**Activity**
The entries below are to be copied exactly, with every picture left out.

Records from a collection
== == ==
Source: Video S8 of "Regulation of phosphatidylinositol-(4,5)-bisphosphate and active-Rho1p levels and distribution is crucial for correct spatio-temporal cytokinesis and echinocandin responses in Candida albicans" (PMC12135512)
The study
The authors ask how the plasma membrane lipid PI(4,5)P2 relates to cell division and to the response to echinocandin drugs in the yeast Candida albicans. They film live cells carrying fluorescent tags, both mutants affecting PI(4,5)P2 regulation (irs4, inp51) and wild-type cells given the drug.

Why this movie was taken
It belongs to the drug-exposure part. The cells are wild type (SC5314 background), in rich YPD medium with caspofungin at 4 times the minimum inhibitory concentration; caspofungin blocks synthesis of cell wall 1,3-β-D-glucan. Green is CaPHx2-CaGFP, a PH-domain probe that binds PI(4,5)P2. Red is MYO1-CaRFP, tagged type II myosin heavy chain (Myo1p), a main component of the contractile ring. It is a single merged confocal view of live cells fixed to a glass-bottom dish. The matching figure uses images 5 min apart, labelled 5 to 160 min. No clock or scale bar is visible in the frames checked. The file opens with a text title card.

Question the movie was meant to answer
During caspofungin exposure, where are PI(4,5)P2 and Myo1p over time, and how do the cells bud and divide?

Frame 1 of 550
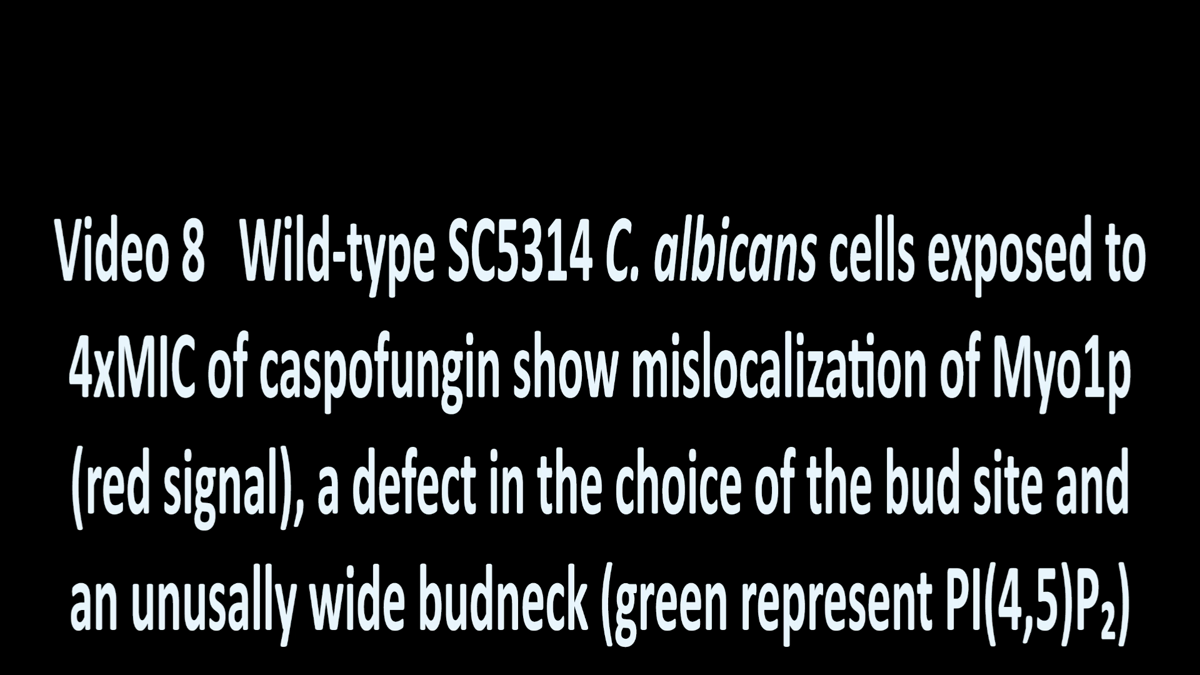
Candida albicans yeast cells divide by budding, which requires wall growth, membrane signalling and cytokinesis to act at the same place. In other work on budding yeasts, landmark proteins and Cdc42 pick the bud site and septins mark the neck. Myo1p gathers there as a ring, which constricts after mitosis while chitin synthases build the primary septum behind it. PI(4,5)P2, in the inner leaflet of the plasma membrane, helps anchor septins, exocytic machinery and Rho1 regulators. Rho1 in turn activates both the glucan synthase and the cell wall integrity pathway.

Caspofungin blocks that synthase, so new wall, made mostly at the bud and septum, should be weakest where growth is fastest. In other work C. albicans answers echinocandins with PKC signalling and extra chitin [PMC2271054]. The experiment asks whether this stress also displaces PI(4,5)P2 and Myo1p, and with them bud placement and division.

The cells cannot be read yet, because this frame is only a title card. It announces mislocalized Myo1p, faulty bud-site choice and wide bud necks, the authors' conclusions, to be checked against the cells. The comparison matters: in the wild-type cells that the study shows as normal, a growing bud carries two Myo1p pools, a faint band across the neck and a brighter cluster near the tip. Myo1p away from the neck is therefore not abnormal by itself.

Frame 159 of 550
== == ==
**Response**
Source: Video S8 of "Regulation of phosphatidylinositol-(4,5)-bisphosphate and active-Rho1p levels and distribution is crucial for correct spatio-temporal cytokinesis and echinocandin responses in Candida albicans" (PMC12135512)
The study
The authors ask how the plasma membrane lipid PI(4,5)P2 relates to cell division and to the response to echinocandin drugs in the yeast Candida albicans. They film live cells carrying fluorescent tags, both mutants affecting PI(4,5)P2 regulation (irs4, inp51) and wild-type cells given the drug.

Why this movie was taken
It belongs to the drug-exposure part. The cells are wild type (SC5314 background), in rich YPD medium with caspofungin at 4 times the minimum inhibitory concentration; caspofungin blocks synthesis of cell wall 1,3-β-D-glucan. Green is CaPHx2-CaGFP, a PH-domain probe that binds PI(4,5)P2. Red is MYO1-CaRFP, tagged type II myosin heavy chain (Myo1p), a main component of the contractile ring. It is a single merged confocal view of live cells fixed to a glass-bottom dish. The matching figure uses images 5 min apart, labelled 5 to 160 min. No clock or scale bar is visible in the frames checked. The file opens with a text title card.

Question the movie was meant to answer
During caspofungin exposure, where are PI(4,5)P2 and Myo1p over time, and how do the cells bud and divide?

Frame 1 of 550
Candida albicans yeast cells divide by budding, which requires wall growth, membrane signalling and cytokinesis to act at the same place. In other work on budding yeasts, landmark proteins and Cdc42 pick the bud site and septins mark the neck. Myo1p gathers there as a ring, which constricts after mitosis while chitin synthases build the primary septum behind it. PI(4,5)P2, in the inner leaflet of the plasma membrane, helps anchor septins, exocytic machinery and Rho1 regulators. Rho1 in turn activates both the glucan synthase and the cell wall integrity pathway.

Caspofungin blocks that synthase, so new wall, made mostly at the bud and septum, should be weakest where growth is fastest. In other work C. albicans answers echinocandins with PKC signalling and extra chitin [PMC2271054]. The experiment asks whether this stress also displaces PI(4,5)P2 and Myo1p, and with them bud placement and division.

The cells cannot be read yet, because this frame is only a title card. It announces mislocalized Myo1p, faulty bud-site choice and wide bud necks, the authors' conclusions, to be checked against the cells. The comparison matters: in the wild-type cells that the study shows as normal, a growing bud carries two Myo1p pools, a faint band across the neck and a brighter cluster near the tip. Myo1p away from the neck is therefore not abnormal by itself.

Frame 159 of 550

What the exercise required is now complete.